Multi-omics analysis of soy isoflavone-induced responses in rumen fermentation, endocrine status and milk production in cows with varying milk yields
摘要
Improving milk yield and feed efficiency is pivotal for climate-smart dairy systems, as rumen mediated fermentation governs energy and nitrogen utilization and thereby greenhouse-gas emission intensity. Soybean isoflavones (SIF) may modulate rumen fermentation, yet their effects on rumen function, microbiome features, host endocrine/metabolic responses, and lactation performance-particularly across cows with divergent milk-yield phenotypes-remain unclear.

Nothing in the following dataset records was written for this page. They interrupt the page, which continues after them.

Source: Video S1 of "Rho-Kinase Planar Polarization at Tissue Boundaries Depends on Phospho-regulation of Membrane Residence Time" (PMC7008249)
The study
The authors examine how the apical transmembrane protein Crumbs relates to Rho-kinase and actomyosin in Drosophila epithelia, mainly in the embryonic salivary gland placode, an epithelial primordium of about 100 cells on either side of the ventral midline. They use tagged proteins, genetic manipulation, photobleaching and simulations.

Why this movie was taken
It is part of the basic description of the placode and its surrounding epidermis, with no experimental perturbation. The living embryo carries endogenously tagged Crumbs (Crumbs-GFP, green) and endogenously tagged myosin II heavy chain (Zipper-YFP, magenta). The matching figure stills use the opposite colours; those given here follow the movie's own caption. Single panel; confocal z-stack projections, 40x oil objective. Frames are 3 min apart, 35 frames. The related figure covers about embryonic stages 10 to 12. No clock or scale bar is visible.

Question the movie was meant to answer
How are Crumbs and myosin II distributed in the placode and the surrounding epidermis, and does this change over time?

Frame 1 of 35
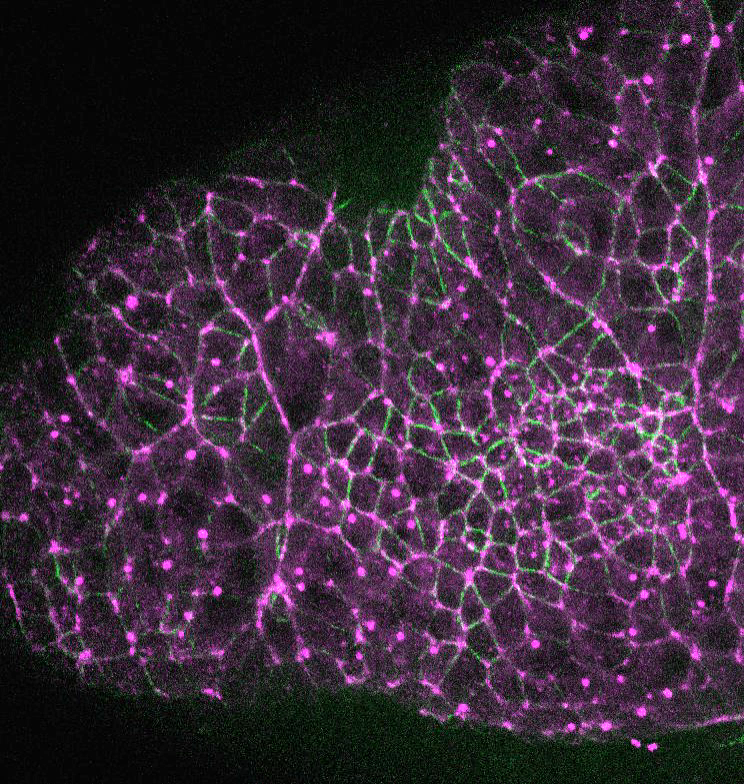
The embryonic epidermis here surrounds a patch of secretory cells, the salivary gland placode, which normally invaginates to form a tube. Each epithelial cell carries Crumbs around its apical edge, where it helps maintain apical identity. Myosin II, reported by its heavy chain Zipper, pulls on actin at junctions and across the apical surface. Junctional myosin can join up between cells into contractile cables, while apical-medial myosin helps shrink individual apices. Earlier placode work found Crumbs depleted where a myosin cable encircles the primordium, and linked Crumbs, through aPKC, to the removal of Rho-kinase from membranes. This unperturbed movie can show whether the two patterns are complementary and how they develop, but not which causes which.

The tissue is already patterned. A cluster of small-apex cells, probably the placode, has strong Crumbs outlines and myosin at junctions and in apical spots; no open pit is evident. Larger epidermal cells surround it. Myosin also forms long, smooth lines spanning several cells on both sides of the cluster, with little Crumbs along much of their length, whereas many short junctions nearby are Crumbs-rich. The straightness of these lines suggests tension, probably at compartment or placode boundaries. The scattered round myosin bodies may be midbody remnants from recent divisions.

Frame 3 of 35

ResultsFifty‑six lactating Holstein cows (28 high‑yield cows, HY; 28 low‑yield cows, LY) were divided into two categories by milk yield. Within each yield category, cows were randomly assigned to one of two dietary treatments: a basal diet (Control) or the basal diet supplemented with SIF at 0.01% of dry matter. This yielded a 2 × 2 factorial design with four experimental groups (n = 14 per group): high‑yield control (HCON), high‑yield SIF (HSIF), low‑yield control (LCON), and low‑yield SIF (LSIF). SIF increased milk yield by 8.75% and improved fat-corrected milk (+ 7.20%), dry matter intake (+ 3.20%), and feed efficiency (+ 3.26%), with larger gains in HY cows (milk yield + 8.89%; feed efficiency + 4.55%). Rumen fermentation shifted toward a more energetically favorable profile, with lower acetate (– 2.70%), higher propionate (+ 4.55%), and a reduced acetate-to-propionate ratio (– 7.02%), accompanied by increased microbial crude protein (+ 21.53%) without changes in pH or NH3-N. SIF altered endocrine status irrespective of phenotype, increasing estradiol and progesterone while decreasing prolactin and growth hormone, and reduced blood ALP, lactate, and triglycerides. Metagenomics indicated phenotype-dependent microbial and functional responses to SIF: HY cows showed enrichment of taxa (e.g., Caudoviricetes sp., Eubacterium sp., and Butyrivibrio sp.) associated with amino-acid, cofactor metabolism and propionate pathways, whereas LY cows exhibited enrichment of Prevotella sp. and Bacteroides sp. with functions favoring carbohydrate degradation. The HCON group exhibited greater abundances of Prevotella sp. and Hallella spp. with enhanced carbohydrate degradation functions, whereas the LCON group was enriched in Ruminococcus sp. and Methanobrevibacter sp., associated with methane metabolism.
ConclusionsIn conclusion, this study highlights the potential of SIF supplementation to improve lactation efficiency, modulate rumen microecology and endocrine function in dairy cows. These findings establish a theoretical framework for achieving efficient and precise feeding management on large-scale dairy farms.